— В угол поставите? — раздался шутливый голос.
— Нет. Не пущу на новогодний банкет.
— Это беспредел! — завопили ребята.
Лось невозмутимо пожал плечами.
— Кому не нравится, возвращайтесь в Москву.
— Ужас! — с набитым ртом произнесла Люба.
— Говорят, он в поездках всегда так себя ведет, — заметил Санек.
— Вот зверюга! — Люба подцепила с блюда последний бутерброд с семгой. — Ладно, завтра после концертов мы отыграемся. Будем гулять всю ночь, и ничего он не поделает.
Женя слушала ее вполуха, глядя на дверь. Она ждала, появится или нет Карцев. Тот не появлялся, подтверждая правоту Сидоренко. Любка закончила трапезу, напилась кофе, и они все втроем дружно направились в актовый зал.
Лось пришел минут через десять. Зачитал завтрашнее расписание, повторил приказ не есть мороженого, не пить спиртного и не тусоваться в номерах до окончания концертной программы. Затем все разошлись по своим комнатам.
Женя расстелила постель и легла. Люба тоже легла, включила над кроватью бра, достала из тумбочки журнал.

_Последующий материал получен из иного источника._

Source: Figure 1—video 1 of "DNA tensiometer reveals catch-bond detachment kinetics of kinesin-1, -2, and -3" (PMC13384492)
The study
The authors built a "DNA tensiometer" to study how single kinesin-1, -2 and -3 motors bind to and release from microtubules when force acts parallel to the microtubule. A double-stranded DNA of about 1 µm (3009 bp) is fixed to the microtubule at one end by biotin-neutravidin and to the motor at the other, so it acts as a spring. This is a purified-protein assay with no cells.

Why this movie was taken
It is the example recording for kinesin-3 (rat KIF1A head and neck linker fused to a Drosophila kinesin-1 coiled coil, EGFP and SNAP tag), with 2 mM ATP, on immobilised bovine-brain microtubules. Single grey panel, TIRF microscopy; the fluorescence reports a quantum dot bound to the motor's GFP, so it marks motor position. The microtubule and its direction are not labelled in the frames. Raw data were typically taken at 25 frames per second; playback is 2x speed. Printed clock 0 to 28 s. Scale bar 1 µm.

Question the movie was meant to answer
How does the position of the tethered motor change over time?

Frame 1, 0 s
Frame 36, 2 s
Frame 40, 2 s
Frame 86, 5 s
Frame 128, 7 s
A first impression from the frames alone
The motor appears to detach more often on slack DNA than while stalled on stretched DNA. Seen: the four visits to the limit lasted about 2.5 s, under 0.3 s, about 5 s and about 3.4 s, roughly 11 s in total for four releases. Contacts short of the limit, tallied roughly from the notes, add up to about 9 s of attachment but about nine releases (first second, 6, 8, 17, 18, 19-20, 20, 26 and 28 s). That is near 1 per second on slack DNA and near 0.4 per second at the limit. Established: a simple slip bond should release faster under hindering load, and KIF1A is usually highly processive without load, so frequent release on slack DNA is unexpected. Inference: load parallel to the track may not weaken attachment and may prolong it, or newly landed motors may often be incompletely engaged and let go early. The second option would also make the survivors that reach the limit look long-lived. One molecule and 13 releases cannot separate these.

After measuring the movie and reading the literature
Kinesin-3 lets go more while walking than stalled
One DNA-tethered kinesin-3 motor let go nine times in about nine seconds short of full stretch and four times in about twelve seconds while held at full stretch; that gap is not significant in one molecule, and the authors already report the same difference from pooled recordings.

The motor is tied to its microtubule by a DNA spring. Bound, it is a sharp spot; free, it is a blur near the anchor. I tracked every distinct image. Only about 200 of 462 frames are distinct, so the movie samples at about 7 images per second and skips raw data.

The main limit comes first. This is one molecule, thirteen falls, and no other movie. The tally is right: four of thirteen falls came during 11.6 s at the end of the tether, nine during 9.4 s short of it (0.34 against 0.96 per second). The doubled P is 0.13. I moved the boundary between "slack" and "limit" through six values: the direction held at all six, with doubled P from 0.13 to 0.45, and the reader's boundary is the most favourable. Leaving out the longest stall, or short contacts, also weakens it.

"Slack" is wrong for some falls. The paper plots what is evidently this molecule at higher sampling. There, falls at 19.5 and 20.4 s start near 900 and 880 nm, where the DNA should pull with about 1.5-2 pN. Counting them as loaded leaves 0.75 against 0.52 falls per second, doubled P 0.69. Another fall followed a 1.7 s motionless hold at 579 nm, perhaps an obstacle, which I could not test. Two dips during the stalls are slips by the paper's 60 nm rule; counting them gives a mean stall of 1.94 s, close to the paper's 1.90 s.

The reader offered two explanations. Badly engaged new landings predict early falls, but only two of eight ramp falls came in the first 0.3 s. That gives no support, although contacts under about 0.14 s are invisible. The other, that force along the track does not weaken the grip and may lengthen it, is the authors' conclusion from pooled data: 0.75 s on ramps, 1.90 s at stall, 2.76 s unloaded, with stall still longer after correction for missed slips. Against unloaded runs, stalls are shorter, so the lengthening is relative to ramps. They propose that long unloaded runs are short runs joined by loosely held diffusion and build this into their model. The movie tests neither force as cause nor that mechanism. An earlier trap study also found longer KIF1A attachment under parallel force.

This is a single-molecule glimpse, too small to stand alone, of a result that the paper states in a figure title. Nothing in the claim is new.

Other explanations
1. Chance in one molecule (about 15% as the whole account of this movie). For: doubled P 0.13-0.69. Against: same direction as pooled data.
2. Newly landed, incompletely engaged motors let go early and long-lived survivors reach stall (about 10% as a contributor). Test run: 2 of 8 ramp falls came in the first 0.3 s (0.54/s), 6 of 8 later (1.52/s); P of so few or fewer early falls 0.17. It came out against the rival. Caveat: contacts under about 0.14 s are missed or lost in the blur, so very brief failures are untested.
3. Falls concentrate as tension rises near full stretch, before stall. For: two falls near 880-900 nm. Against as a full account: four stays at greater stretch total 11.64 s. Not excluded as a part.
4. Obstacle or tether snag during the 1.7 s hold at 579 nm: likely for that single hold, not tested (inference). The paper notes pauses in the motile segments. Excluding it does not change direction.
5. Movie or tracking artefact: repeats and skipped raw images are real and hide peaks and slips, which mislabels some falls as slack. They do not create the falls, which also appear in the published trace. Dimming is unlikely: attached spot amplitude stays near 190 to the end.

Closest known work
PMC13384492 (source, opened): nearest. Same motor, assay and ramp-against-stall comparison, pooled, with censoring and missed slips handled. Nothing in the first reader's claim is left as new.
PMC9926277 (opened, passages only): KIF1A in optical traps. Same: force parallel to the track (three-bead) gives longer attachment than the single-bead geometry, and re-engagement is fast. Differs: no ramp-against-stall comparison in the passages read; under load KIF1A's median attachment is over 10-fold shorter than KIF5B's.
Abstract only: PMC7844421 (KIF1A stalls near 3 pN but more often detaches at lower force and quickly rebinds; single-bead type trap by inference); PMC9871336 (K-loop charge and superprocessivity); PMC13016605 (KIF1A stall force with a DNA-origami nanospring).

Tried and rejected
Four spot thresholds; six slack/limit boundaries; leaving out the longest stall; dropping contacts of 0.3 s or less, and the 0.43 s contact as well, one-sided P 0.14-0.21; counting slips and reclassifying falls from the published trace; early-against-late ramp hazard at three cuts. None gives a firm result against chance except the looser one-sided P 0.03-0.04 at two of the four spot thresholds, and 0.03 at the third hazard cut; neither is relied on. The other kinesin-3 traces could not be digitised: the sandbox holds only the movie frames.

— Я почитаю немного, не возражаешь?
— Читай, — разрешила Женя и закрыла глаза.
Ее тотчас сморил сон.
Разбудил Женю звонкий Любин голос.
— Ну что, приснился тебе Санек?
— При чем тут Санек? — Женя сладко зевнула и села на кровати.
— Как же! «На новом месте приснись жених невесте!» — Люба насмешливо подмигнула.
Она была уже полностью одета и причесана, кровать застелена.
— Ты слишком долго спишь. Явно, у тебя переутомление. Тебе нужно бежать от Столбового.
— Заткнись, — спокойно проговорила Женя и не спеша спустила ноги на коврик.
— Сегодня тридцать первое, — напомнила Люба.
— Знаю.
— В столовой уже елку наряжают. Я ходила смотреть, пока ты тут дрыхла. Огромная елка, до самого потолка. Я еще с ди-джеем познакомилась — классный парень.
— Господи, как ты много успела. — Женя улыбнулась и, протянув руку, сняла со спинки стула халатик.
— Кто рано встает, тому Бог дает, — гордо процитировала Люба.
— Когда у нас завтрак?
— Через пятнадцать минут. А через час мы уже должны сидеть в автобусе. Так что — пошевеливайся, лежебока!
Позавтракав, хористы поехали в город. Открытие фестиваля происходило в зале филармонии. Назначено оно было на двенадцать дня, а с десяти шли акустические репетиции.
Лось заметно волновался. Его обычно добродушное лицо приобрело каменное выражение, он то и дело рявкал на кого-нибудь из ребят, а на сцене и вовсе осатанел.
— Что вы несете?! — орал он на сопрано. — У вас что, несмыкание связок? Опозориться хотите? «Фа» достать не можете! Нужно было спать, а не лясы точить!
— Мы спали, — обиженно оправдывались девчонки.